START Listed entries
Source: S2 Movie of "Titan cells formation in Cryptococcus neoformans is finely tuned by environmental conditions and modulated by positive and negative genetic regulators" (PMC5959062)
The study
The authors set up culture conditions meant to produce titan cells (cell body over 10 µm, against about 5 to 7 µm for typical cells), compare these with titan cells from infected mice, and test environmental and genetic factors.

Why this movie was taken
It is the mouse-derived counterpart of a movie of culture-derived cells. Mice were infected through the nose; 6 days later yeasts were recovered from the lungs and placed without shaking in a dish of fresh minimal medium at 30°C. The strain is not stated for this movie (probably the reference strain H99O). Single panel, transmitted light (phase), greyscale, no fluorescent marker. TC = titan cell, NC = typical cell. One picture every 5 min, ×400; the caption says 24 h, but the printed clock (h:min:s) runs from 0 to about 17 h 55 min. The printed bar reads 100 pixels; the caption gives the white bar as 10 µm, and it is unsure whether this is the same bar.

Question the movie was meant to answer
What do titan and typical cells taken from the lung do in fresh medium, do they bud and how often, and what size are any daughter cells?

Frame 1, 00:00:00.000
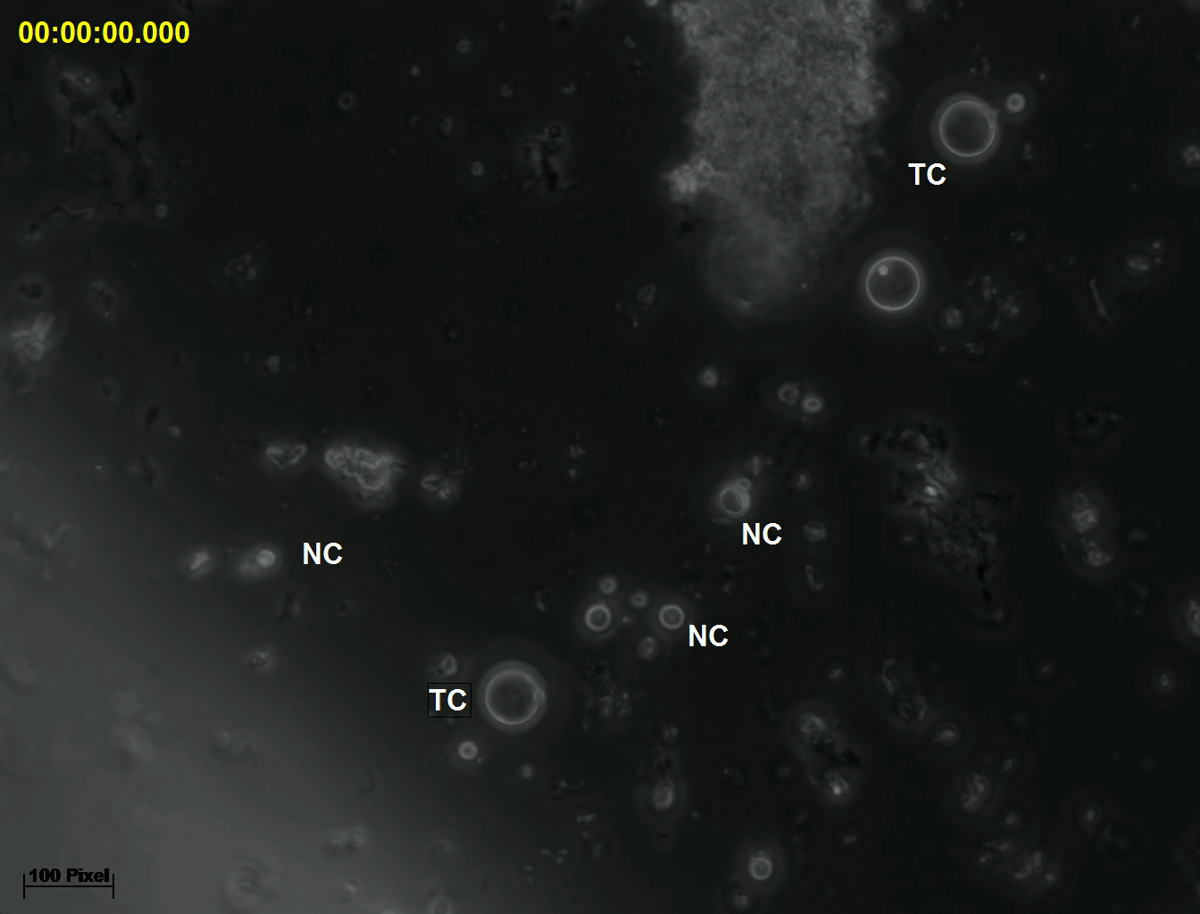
These are two forms of one budding yeast, *Cryptococcus neoformans*, just moved from a mouse lung into cell-free medium. In other work, titan cells form in the lung as growth and DNA replication outrun division, giving large, polyploid cells with a thickened wall, a dense capsule and often one large vacuole. They are too big for most phagocytes to engulf, yet they can bud off typical-sized daughters, often with reduced DNA content (PMC5959070). Typical cells bud in the usual way: a bud emerges, enlarges, receives a nucleus and separates. Fresh minimal medium at 30°C removes host signals and supplies nutrients, so the movie tests whether each form still divides, how often, and what it produces.

At time zero the labelled titan cells, and an equally large unlabelled neighbour, are rounded and smooth-walled, roughly two to two and a half times the diameter of the typical cells. Both labelled titan cells carry a small bump at one edge, possibly an emerging bud: bright on the lower one, fainter on the upper one and facing a small cell that lies free of the wall, whose parentage cannot be judged yet. The unlabelled large cell has no bump. One typical cell has a small body against it that is probably a bud. The irregular clumps around them are probably lung material. Capsules cannot be measured here, because phase halos mimic them, and no division has yet been seen.

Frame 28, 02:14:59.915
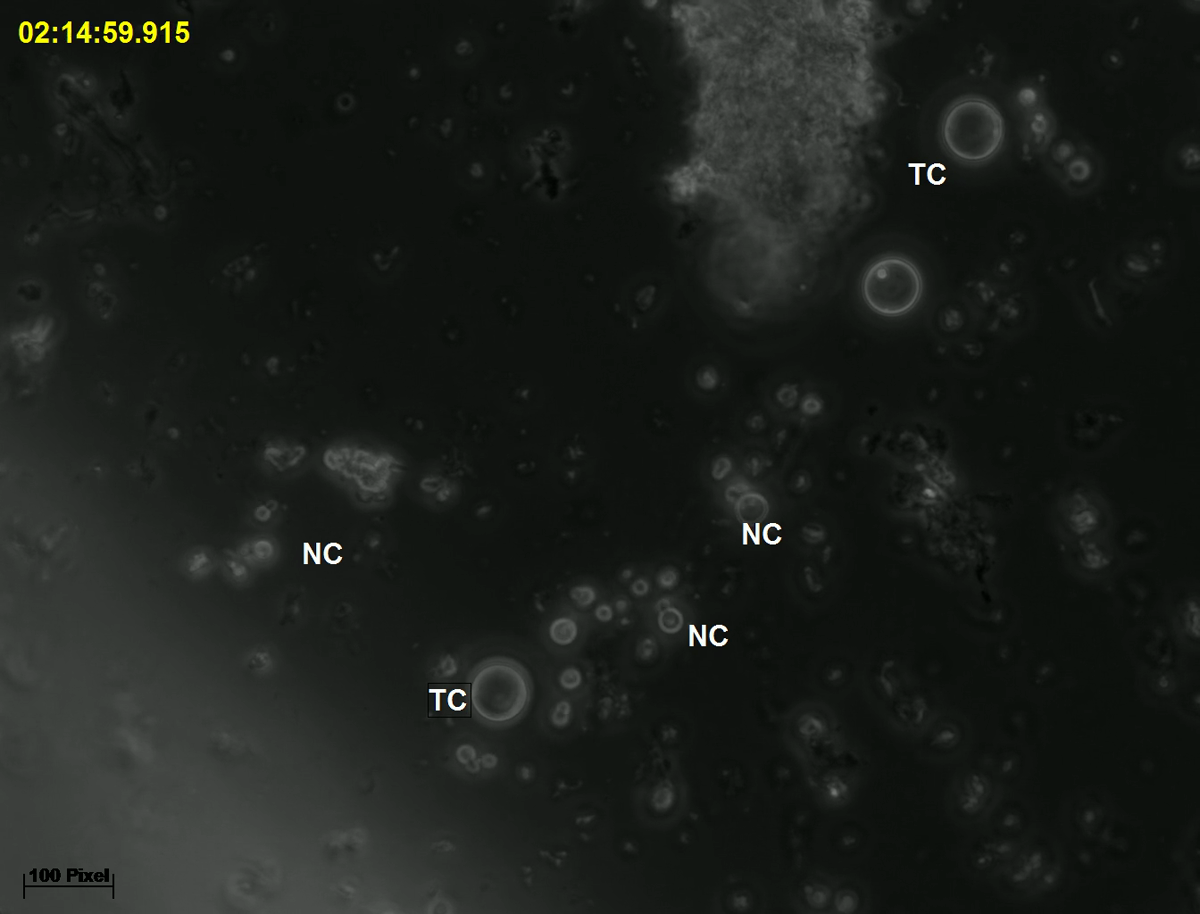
Both titan cells are dividing, and quickly. The bump on the lower one was indeed a bud: it enlarges and is free by 0 h 50, a second bud shows at the same edge by about 1 h 10 and is free by 2 h 10, 80 min later. The upper titan cell releases daughters from one side at 1 h 00 and 2 h 05, making its original small neighbour a probable earlier daughter.

These daughters leave at only about a third of their mother's diameter, somewhat smaller than the typical cells from the lung, while the mothers do not measurably enlarge. Growth is therefore directed into the bud, probably by polarised secretion returning to a persistent bud site; whether daughters receive reduced DNA content cannot be seen. The lower cell's first daughter starts its own bud about 55 min after release, whereas its mother rebudded within about 20 min, so the small daughter probably grows for a while before committing to a cycle.

Typical cells bud repeatedly too, surrounding themselves with progeny: one sheds daughters at 0 h 50 and 2 h 00, a pace like the titan cells'. The unlabelled large cell produces none, so large size alone does not predict budding; it may be dormant or dead.

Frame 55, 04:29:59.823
END Listed entries
Directions for this task | The listing above is to be written out again exactly, with its pictures omitted.

Answer below |
Source: S2 Movie of "Titan cells formation in Cryptococcus neoformans is finely tuned by environmental conditions and modulated by positive and negative genetic regulators" (PMC5959062)
The study
The authors set up culture conditions meant to produce titan cells (cell body over 10 µm, against about 5 to 7 µm for typical cells), compare these with titan cells from infected mice, and test environmental and genetic factors.

Why this movie was taken
It is the mouse-derived counterpart of a movie of culture-derived cells. Mice were infected through the nose; 6 days later yeasts were recovered from the lungs and placed without shaking in a dish of fresh minimal medium at 30°C. The strain is not stated for this movie (probably the reference strain H99O). Single panel, transmitted light (phase), greyscale, no fluorescent marker. TC = titan cell, NC = typical cell. One picture every 5 min, ×400; the caption says 24 h, but the printed clock (h:min:s) runs from 0 to about 17 h 55 min. The printed bar reads 100 pixels; the caption gives the white bar as 10 µm, and it is unsure whether this is the same bar.

Question the movie was meant to answer
What do titan and typical cells taken from the lung do in fresh medium, do they bud and how often, and what size are any daughter cells?

Frame 1, 00:00:00.000
These are two forms of one budding yeast, *Cryptococcus neoformans*, just moved from a mouse lung into cell-free medium. In other work, titan cells form in the lung as growth and DNA replication outrun division, giving large, polyploid cells with a thickened wall, a dense capsule and often one large vacuole. They are too big for most phagocytes to engulf, yet they can bud off typical-sized daughters, often with reduced DNA content (PMC5959070). Typical cells bud in the usual way: a bud emerges, enlarges, receives a nucleus and separates. Fresh minimal medium at 30°C removes host signals and supplies nutrients, so the movie tests whether each form still divides, how often, and what it produces.

At time zero the labelled titan cells, and an equally large unlabelled neighbour, are rounded and smooth-walled, roughly two to two and a half times the diameter of the typical cells. Both labelled titan cells carry a small bump at one edge, possibly an emerging bud: bright on the lower one, fainter on the upper one and facing a small cell that lies free of the wall, whose parentage cannot be judged yet. The unlabelled large cell has no bump. One typical cell has a small body against it that is probably a bud. The irregular clumps around them are probably lung material. Capsules cannot be measured here, because phase halos mimic them, and no division has yet been seen.

Frame 28, 02:14:59.915
Both titan cells are dividing, and quickly. The bump on the lower one was indeed a bud: it enlarges and is free by 0 h 50, a second bud shows at the same edge by about 1 h 10 and is free by 2 h 10, 80 min later. The upper titan cell releases daughters from one side at 1 h 00 and 2 h 05, making its original small neighbour a probable earlier daughter.

These daughters leave at only about a third of their mother's diameter, somewhat smaller than the typical cells from the lung, while the mothers do not measurably enlarge. Growth is therefore directed into the bud, probably by polarised secretion returning to a persistent bud site; whether daughters receive reduced DNA content cannot be seen. The lower cell's first daughter starts its own bud about 55 min after release, whereas its mother rebudded within about 20 min, so the small daughter probably grows for a while before committing to a cycle.

Typical cells bud repeatedly too, surrounding themselves with progeny: one sheds daughters at 0 h 50 and 2 h 00, a pace like the titan cells'. The unlabelled large cell produces none, so large size alone does not predict budding; it may be dormant or dead.

Frame 55, 04:29:59.823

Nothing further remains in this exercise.